Andreas Bergmann, PhD
UMass Medical School scientist Andreas Bergmann, PhD, has received a five-year, $3.5 million Maximizing Investigators' Research Award (MIRA) from the National Institutes of Health for his research program that uses fruit flies to investigate genetic control of apoptosis, or programmed cell death, and compensatory cell proliferation. Understanding how these basic processes of life can go awry and give rise to diseases, notably cancer, may hold clues to therapeutic targets.

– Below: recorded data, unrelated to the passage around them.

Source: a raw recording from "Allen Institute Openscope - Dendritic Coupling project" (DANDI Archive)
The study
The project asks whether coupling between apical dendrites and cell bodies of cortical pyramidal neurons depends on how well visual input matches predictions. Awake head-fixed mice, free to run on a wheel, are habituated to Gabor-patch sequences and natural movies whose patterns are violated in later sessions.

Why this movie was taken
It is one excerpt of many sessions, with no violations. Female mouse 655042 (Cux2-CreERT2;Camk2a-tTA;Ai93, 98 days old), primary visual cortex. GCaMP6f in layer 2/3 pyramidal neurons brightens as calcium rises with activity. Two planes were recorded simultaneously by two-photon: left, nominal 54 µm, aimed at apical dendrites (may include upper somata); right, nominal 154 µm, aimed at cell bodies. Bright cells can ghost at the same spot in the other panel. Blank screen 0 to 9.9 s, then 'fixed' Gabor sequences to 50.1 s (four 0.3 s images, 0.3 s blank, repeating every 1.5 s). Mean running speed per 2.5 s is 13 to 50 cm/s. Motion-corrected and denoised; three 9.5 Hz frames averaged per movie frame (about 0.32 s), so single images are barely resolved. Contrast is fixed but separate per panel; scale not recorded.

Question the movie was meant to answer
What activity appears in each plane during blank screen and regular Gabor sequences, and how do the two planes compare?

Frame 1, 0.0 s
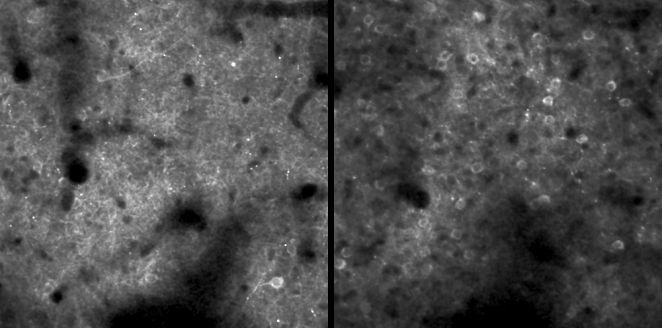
Layer 2/3 pyramidal neurons of primary visual cortex are being watched at two levels: their apical tufts near the pia and their cell bodies about 100 µm below. Bottom-up visual drive reaches these cells largely through basal and proximal dendrites, while feedback and other long-range inputs contact the tufts in layer 1. Spikes can travel back into the dendrites, and dendritic events can influence the soma, so comparing planes probes that coupling. Here the input will be a repeating, predictable Gabor sequence.

In the shallow plane, GCaMP6f fills a dense felt of fine processes with bright puncta, probably dendrites crossing the plane, some spines or axonal boutons. One cell body with a process attached shows that this plane also catches upper somata. In the deep plane, many somata appear as rings because the indicator is largely excluded from the nucleus. Blood vessels lack indicator and stay dark, and the large dark zone shared by both planes is probably the shadow of a surface vessel.

The screen is blank and the mouse is running, so any activity now would be spontaneous or linked to locomotion and arousal. A few somata outshine their neighbours, but one frame cannot separate raised calcium from high expression or better focus.

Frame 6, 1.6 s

“This honors the entire body of work of the investigator. It supports all the research efforts in my lab. Now I have everything under one umbrella and can focus entirely on my research,” said Dr. Bergmann, professor of molecular, cell & cancer biology. “I’ve always had two or three R01 awards from the NIH that supported very specific projects. The MIRA now replaces all these single grants into one large grant.”
A pilot initiative of the NIH’s Outstanding Investigator Award Program, MIRA provides extended funding that enables researchers to devote more time and energy to working in the lab and less time writing and revising grant applications. It is designed to encourage investigators to embark on ambitious, long-term projects of unusual potential. According to the National Institute of General Medical Sciences, which awarded Bergmann’s grant, MIRA-supported investigators will have greater flexibility to try ideas that might be considered high risk.

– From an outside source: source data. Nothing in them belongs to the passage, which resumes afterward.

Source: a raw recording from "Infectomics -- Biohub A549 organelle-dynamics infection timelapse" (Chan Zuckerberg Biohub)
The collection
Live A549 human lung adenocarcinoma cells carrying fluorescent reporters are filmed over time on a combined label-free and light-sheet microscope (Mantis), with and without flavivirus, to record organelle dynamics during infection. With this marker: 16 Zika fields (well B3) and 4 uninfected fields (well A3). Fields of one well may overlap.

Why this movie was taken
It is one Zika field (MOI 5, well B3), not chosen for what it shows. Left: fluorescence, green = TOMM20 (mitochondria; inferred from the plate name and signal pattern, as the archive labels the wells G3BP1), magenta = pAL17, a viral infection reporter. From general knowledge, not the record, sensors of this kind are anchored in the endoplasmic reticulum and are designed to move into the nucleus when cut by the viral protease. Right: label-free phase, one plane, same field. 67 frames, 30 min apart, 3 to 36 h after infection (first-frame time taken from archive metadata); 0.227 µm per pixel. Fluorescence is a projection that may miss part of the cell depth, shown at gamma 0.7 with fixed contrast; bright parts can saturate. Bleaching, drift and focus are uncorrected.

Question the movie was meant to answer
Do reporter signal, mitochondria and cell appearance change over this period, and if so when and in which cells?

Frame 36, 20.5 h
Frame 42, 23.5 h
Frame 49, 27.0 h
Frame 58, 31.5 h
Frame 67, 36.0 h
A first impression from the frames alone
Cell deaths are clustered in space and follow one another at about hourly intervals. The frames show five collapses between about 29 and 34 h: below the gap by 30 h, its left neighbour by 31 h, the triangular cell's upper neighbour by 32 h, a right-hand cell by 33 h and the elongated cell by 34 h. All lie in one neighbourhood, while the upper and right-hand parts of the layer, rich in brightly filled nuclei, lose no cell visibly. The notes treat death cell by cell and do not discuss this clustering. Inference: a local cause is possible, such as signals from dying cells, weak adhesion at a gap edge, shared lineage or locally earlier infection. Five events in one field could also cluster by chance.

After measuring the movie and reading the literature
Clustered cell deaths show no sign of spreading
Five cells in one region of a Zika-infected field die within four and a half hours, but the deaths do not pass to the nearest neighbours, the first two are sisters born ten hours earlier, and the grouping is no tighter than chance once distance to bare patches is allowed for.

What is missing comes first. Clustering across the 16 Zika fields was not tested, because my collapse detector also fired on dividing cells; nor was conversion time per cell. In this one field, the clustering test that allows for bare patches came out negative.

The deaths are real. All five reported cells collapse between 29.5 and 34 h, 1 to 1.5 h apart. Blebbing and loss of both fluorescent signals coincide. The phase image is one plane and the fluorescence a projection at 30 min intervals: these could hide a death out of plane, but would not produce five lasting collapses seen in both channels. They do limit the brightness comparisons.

While normal cell death and cell creation are essential to life, inappropriate control of these processes results in either uncontrolled cell proliferation, as in cancer, or uncontrolled cell death, as in brain diseases like Alzheimer’s and muscle-wasting diseases like muscular dystrophy. With his MIRA grant, Bergmann will continue his research program’s longtime focus on understanding the genetic control of cell death and cell proliferation in cancer. It will further enable him to expand his inquiries into neurodegenerative disorders in which cell death is uncontrolled.
“I’m very interested in neurodegeneration, because unlike cancer, we have too much cell death, where neurons die inappropriately,” Bergmann explained. “This is not directly covered by the MIRA, but the MIRA allows me to venture into other research areas and try things out. Maybe it won’t work and I won’t continue, but I’m no longer at risk to lose my grants by working on unrelated topics not covered by the original grants.”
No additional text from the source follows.